Un viernes al mediodía, al volver a casa después del trabajo pasé por el supermercado para comprar dos cosas que hacían falta para la comida. Compré y fui a casa a comer.
A media tarde salí con mi hermana a hacer la compra semanal, y me di cuenta de que no llevaba el monederito rojo en el que llevo el dinero, la tarjeta del banco, la tarjeta sanitaria y el documento nacional de identidad.
Volví a casa y estuve buscando mucho por toda la casa, y también por casa de mi sobrina, que vive en el mismo edificio que yo, y donde había estado antes de salir a comprar. Ella y sus hijos (todos muy pequeños) estuvieron buscando… todo sin éxito.
Entonces me puse a pedirle a Don José María que, por favor, encontrara el monederito rojo con todos los documentos.
Así pasé el viernes por la tarde, sábado, domingo, lunes, y el martes por la mañana recibo una llamada del banco diciéndome que allí estaba una señora que había encontrado algo mío; yo enseguida le dije: “mi monederito rojo”, y me dijo que sí, así era. Me dijo el nombre de la señora, que lo tenía en su tienda, en tal dirección…y me dio el número de teléfono de la señora. Me puse tan contenta, que lo primero que hice fue entrar a una Iglesia a dar gracias por la evidencia del favor que me había hecho Don José María!

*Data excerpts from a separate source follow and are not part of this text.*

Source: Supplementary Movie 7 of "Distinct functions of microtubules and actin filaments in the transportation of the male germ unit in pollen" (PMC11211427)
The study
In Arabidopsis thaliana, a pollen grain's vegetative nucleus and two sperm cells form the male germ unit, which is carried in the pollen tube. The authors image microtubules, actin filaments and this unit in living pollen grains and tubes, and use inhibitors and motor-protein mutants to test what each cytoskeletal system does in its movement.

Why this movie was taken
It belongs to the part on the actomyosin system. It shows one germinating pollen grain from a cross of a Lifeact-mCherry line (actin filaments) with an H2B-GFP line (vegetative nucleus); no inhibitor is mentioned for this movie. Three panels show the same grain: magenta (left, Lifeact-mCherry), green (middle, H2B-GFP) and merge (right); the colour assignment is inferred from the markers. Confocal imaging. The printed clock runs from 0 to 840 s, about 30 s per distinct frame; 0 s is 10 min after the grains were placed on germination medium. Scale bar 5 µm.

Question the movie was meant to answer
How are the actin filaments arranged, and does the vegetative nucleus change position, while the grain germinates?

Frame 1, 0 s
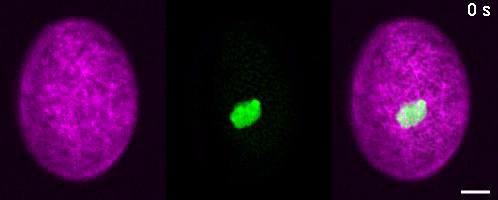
The vegetative cell of this Arabidopsis pollen grain is preparing to germinate, but it has not yet visibly chosen a site for its tube. It encloses two sperm cells, unlabelled here, which together with its own vegetative nucleus form the male germ unit. In other pollen work, germination involves local wall loosening, actin reorganisation and targeted vesicle delivery at one site; many species use a preformed aperture, whereas the Arabidopsis tube breaks directly through the outer wall (PMC4404733), so shape alone does not reveal the site in advance. Myosins then carry organelles along actin bundles, and the male germ unit is eventually delivered into the tube. Lifeact-mCherry reports actin filaments and H2B-GFP reports vegetative-nucleus chromatin, so the movie can test whether actin rearrangement and nuclear movement go together. Without an inhibitor, it can show their correlation but not that actomyosin drives the nucleus.

Ten minutes after plating, the grain is still a smooth ellipsoid about 20 by 28 µm with no tube bulge. Lifeact marks a fine, mottled meshwork throughout the cytoplasm, with no clear thick cables or concentration at one pole, although diffuse unbound probe may hide some filaments. The vegetative nucleus, about 5 µm long, lies near the grain's middle, away from the cell edge. Its lobed outline, with a small bright knob at one end, probably reflects the irregular shape typical of this nucleus, possibly with locally dense chromatin. A single frame cannot tell whether it is held or moving.

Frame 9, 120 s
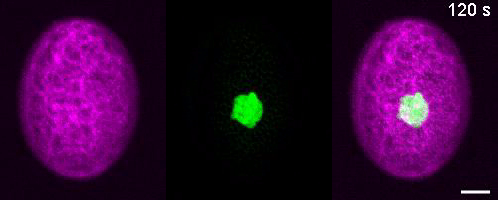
The vegetative cell is remodelling its actin without yet polarising, and its nucleus is changing shape rather than travelling. Within the first 30 s the nucleus goes from an elongated to a rounder profile. By 90 to 120 s it is angular, with short points on its side and lower edge, while the original knob persists. Its centre shifts only about half a micrometre, too little to count as directed transport. The points suggest local pulling or pushing on a flexible envelope, probably through the surrounding cytoskeleton, but rotation or a change of focus could also alter the profile and make it look larger.

Lifeact now picks out curved filaments and small loops, clearest at 60 and 120 s, in an arrangement that differs at each time point. The network is therefore probably turning over or being carried by streaming faster than the 30 s sampling can follow. The loops may be actin skirting unlabelled organelles. No lasting polar focus or tube bulge has formed.

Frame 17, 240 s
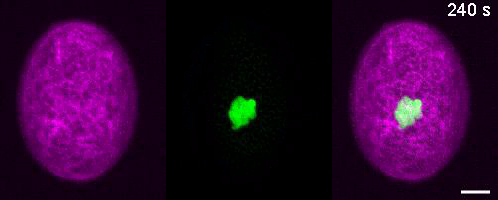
The vegetative cell keeps reworking its actin without breaking symmetry, and its nucleus is deformed and probably turned in place rather than carried away. By 150 s the nucleus has a narrower, oblique profile, with the original knob at one end and a blunt tail at the other. Both persist to 240 s, while the line joining them tilts modestly toward the grain's long axis. Allowing for slight drift of the grain, the nuclear centre moves less than 1 µm. The lasting tail suggests a sustained local pull or constraint on the envelope, but the smaller profile could equally reflect tilting or a change of focus.

The Lifeact-marked loops give way to a finer mesh by 180 s. At 210 s short, straighter strands appear toward one end of the grain, and another lies lengthwise in the mid-grain, stopping just short of the nucleus's knob end. By 240 s a 4 µm lengthwise strand lies near the first group's place. These may be small bundles forming or moving into focus. Along the nuclear rim, Lifeact is repeatedly brightest on the tail side, with a distinct patch beside the tail at 240 s, so actin could be what holds it there; contact in one optical plane does not show attachment. With no actin focus or bulge at the edge, the germination site cannot yet be called.

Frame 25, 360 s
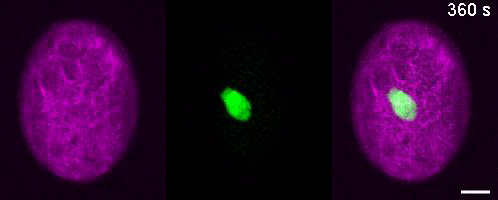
The vegetative nucleus now begins to shift as well as turn, while the vegetative cell gathers part of its actin into longer bundles and starts to enrich one side of the grain. The nuclear knob blends into a rounded end by 300 s, and the tail swings round with the body, so the long axis passes through the grain's axis to tilt the opposite way. This ordered sequence favours real rotation over focus change. The nuclear centre moves about 1.7 µm, first lengthwise past its earlier range, mostly by 300 s, then sideways in the last 30 s as the nucleus becomes a smoother ellipse with a blunt leading tip.

Lifeact marks a bent bundle several micrometres long on the flank ahead of the nucleus at 330 s, then shorter streaks and round, actin-bordered dark areas, probably organelles, by 360 s. It also forms bright clusters on the opposite side of the grain, near the pole the nucleus first moved toward, at 300 and 360 s; that side is now about 10 to 15% brighter than its mirror side. The nucleus thus first moves toward that pole, then sideways toward the bundles and away from the clusters, so no single actin structure predicts its path. Actomyosin pulling or streaming could explain the motion, but no filament visibly attaches, and microtubules are unlabelled. The bundles are short-lived, and no tube bulge has formed.

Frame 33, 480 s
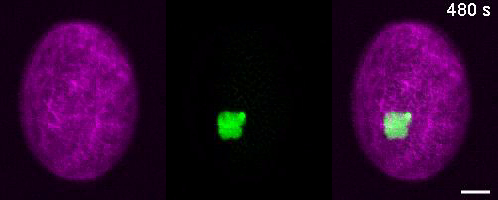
The vegetative nucleus now reverses and travels in earnest, then nearly stops. Having edged toward one pole, it turns back and moves about 3.7 µm, mostly along the grain's long axis into the other half: about 1.7 µm in the first 30 s, about 1 µm in each of the next two intervals, then under 0.5 µm. The reversal suggests competing pulls or a change in local streaming rather than one steady track. Even the fastest net rate, about 0.06 µm/s, is far below the roughly 5 µm/s of an Arabidopsis myosin XI in vitro (PMC8873201), so opposing forces or drag may limit it, although shorter back-and-forth steps would be missed at 30 s sampling. Its smooth ellipse becomes lobed, with a bright knob on the trailing side by 420 s and deep notches by 450 s, suggesting uneven forces on a pliable envelope. The knob then swings to a corner, probably by turning in place.

Lifeact meanwhile marks an actin patch at the cell edge on the side that had begun to brighten. It appears by 390 s, peaks at 420 s and dims by 480 s, though about half of its excess over the earlier edge level remains; no bulge forms. It may be a tentative polar site. The nucleus moves away from it, so bright actin alone does not predict direction. Fine strands beside the nucleus at 480 s show no clear attachment.

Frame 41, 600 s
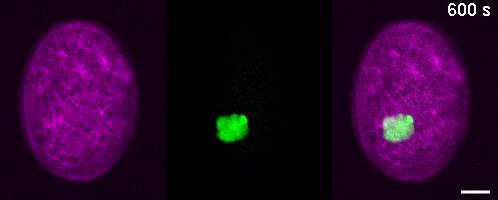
The vegetative nucleus has stopped travelling and is being reshaped almost in place. Its centre goes about 1 µm further lengthwise by 540 s, then recovers about half of that. Meanwhile its blocky profile stretches obliquely into a blunt taper at 510 s, becomes broad and angular, and ends wider across the grain than along it. The bright knob stays on the side facing the grain's middle, so wholesale tumbling is unlikely. Probably the nucleus is held between opposing pulls or confined by surrounding cytoplasm, though slight tilting could contribute.

The actin network stays active: Lifeact marks a central focus at 510 s, then by 570 s finger-like loops at the pole away from the nucleus and a curved bundle nearby, both replaced by scattered patches at 600 s. The flank patch has not been lost. At 510 and 540 s its place stays about a fifth brighter than the mirror edge, and Lifeact strengthens there again at 570 to 600 s. The vegetative cell thus seems to keep a weak, fluctuating polarity at this flank. The edge there shows no definite bulge, and the nucleus is not approaching it.

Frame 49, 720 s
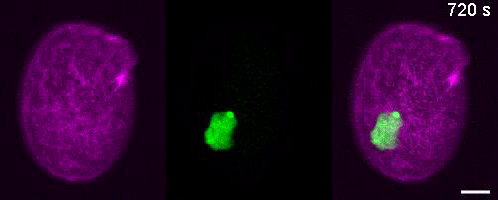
The vegetative cell has now broken symmetry: the wall yields and a low bulge, probably the emerging pollen tube, pushes out about 1.5 µm between 660 and 690 s on the flank where Lifeact had been brighter since about 390 s, then advances little by 720 s. The earlier actin patch thus marked the germination region, although it dimmed at 660 s just before the bulge appeared, and its 420 s peak lay at one base of the bulge rather than under its tip. By 720 s Lifeact is concentrated at the bulge's two shoulders, most strongly as a wedge at that same base with a short streak pointing inward. This may be a collar of bundles guiding vesicles, with turgor probably driving the outgrowth; in other Arabidopsis grains bulging also looked turgor-driven and came before heavy vesicle build-up at the tip (PMC4404733).

The vegetative nucleus does not head there. It moves nearly 2 µm sideways toward the opposite flank, while its profile becomes oblique, then star-shaped, then elongated lengthwise and larger, which probably includes some tilt. Its knob keeps facing the grain's middle. At 660 s Lifeact is strikingly bright against the knob end, with a strand leading from there toward mid-grain, and a short strand points away from the knob at 690 s. Actin may therefore pull or hold that end, but one plane cannot prove attachment, and the nucleus moves the other way. Germination thus begins without nuclear approach to the site.

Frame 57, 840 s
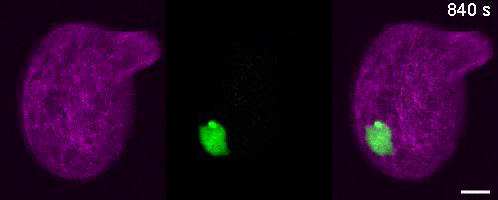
The vegetative cell now turns the bulge into a short pollen tube, while its nucleus drifts farther from it. The tip advances about 4 µm in 120 s, fastest between 780 and 810 s, probably through turgor-driven yielding and delivery of new wall material. Lifeact first marks a bundle running about 4 µm inward from the wedge at 750 s. The wedge and bundle then disperse by 780 s, so the suspected collar was transient. By 810 s finer strands converge on the tube base and continue into it, consistent with tracks for cargo entering the tube, and a mesh remains in the grain.

The vegetative nucleus moves nearly 2 µm toward the opposite flank and far pole, becoming notched at 780 s and growing a thin trailing tail at 810 s that shortens by 840 s. A local tether, perhaps the unlabelled sperm cells, may hold that tail. The knob shifts across the nuclear end, probably as the nucleus turns. The nucleus is thus mobile, but actin entering the tube does not immediately draw it in. That is expected at this stage: the tube is only about 6 µm long, whereas in other Arabidopsis work the nucleus stays in the tube only once it reaches about 35 µm (cited in PMC4404733).

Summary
As an Arabidopsis pollen grain prepares to germinate, its vegetative cell keeps rebuilding its actin network and eventually commits to one tube site. Its nucleus moves within that active cytoplasm. From 0 to 240 s, Lifeact-mCherry reports a changing mesh with short-lived loops and strands, while the H2B-GFP nucleus deforms and turns nearly in place. From 240 to 360 s, longer actin bundles appear and the nucleus rotates and edges toward one pole. It then reverses, travels about 3.7 µm, mainly lengthwise, by 480 s and pauses until about 600 s, still changing shape. Lifeact builds up at one flank from about 390 s, peaks at 420 s, dims without vanishing and strengthens again by 600 s. A bulge emerges there between 660 and 690 s, and by 840 s it is a short tube, about 6 µm long, with fine actin strands reaching into it. Turgor and vesicle delivery probably drive this growth. The nucleus moves toward the opposite flank, ending about 6.5 µm from its start. It does not enter the tube.

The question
The movie answers this partly. Actin forms a mesh through the grain with transient loops and bundles (0 to 600 s) and a fluctuating patch at the future tube flank (from 390 s), gathers at the bulge's shoulders (720 s), and then sends finer strands into the tube (810 to 840 s). The vegetative nucleus clearly changes position: little by 240 s, strongly from 360 to 480 s, and again from 600 to 840 s, while the grain body stays nearly in place. Whether actin moves it remains open. Bright actin sometimes lies against the nucleus, most clearly at its knob end at 660 s, but attachment is not shown, microtubules are unlabelled, and there is no inhibitor. In the study's oryzalin-treated grain (Supplementary Movie 2), the nucleus still travels more than 10 µm, so nuclear travel in a grain does not seem to need intact microtubules. One grain in a single apparent optical plane at 30 s intervals also misses fast filament dynamics and movement in depth.

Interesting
First, the nucleus ends farther from the tube site, about 19 µm against 12 µm at the start. Early movement may be undirected, with guidance into the tube starting later; other work places lasting nuclear entry at a tube length of about 35 µm (cited in PMC4404733). The untreated grain in Supplementary Movie 2 also shows several micrometres of nuclear movement without approach to its tube. Many grains could be tracked until nuclear entry, with and without latrunculin B or in myosin XI mutants.

Second, actin brightens at the future tube flank about four to five minutes before the bulge, then fluctuates. Supplementary Movie 1 shows a similar flank patch roughly 20 min before its tube emerges. This could be a polarity site before commitment. It contrasts with a study in which 35 of 38 grains gathered actin opposite the future site (PMC4404733), perhaps because of different imaging planes or conditions. I am moderately confident. Co-imaging Lifeact with an active ROP reporter, and counting patches that fail, would test it.

Third, the nucleus forms points, notches and a tail while keeping a bright knob, which is distinct and round at 840 s. The deformation suggests local pulls on a pliable envelope; the knob may be dense chromatin or an envelope lobe. Confidence is low, because tilting alters profiles. Fast z-stacks with envelope and sperm markers, compared with *wit1 wit2* mutants, whose nuclear transport is impaired (PMC8062503), could distinguish these.

Por la tarde llamé a la señora, y se puso su hijo pero me dijo que podía pasar por la tienda en el horario comercial.
Fui a la tienda, con unos bombones en agradecimiento, pero tampoco estaba la propietaria y me atendió una dependienta. Le dije que iba a recoger un monederito rojo que habían encontrado y le pregunté cómo había ido a parar a su tienda (que estaba en la acera de enfrente al supermercado al que había ido al mediodía). Ella me dijo que lo encontró un chico y se lo entregó a ellas.
El monederito estaba intacto, tenia todo, hasta las moneditas, la lotería primitiva, las tarjetas…
Le agradecí mucho a la señora que me atendió, le entregué los bombones que les llevaba, y también le entregué una estampa de Don José María, le expliqué que cuando me di cuenta de que había perdido el monederito, le pedí a él que lo encontrara intacto, y así fue, y quería que ella lo conociese y le pudiese pedir favores también.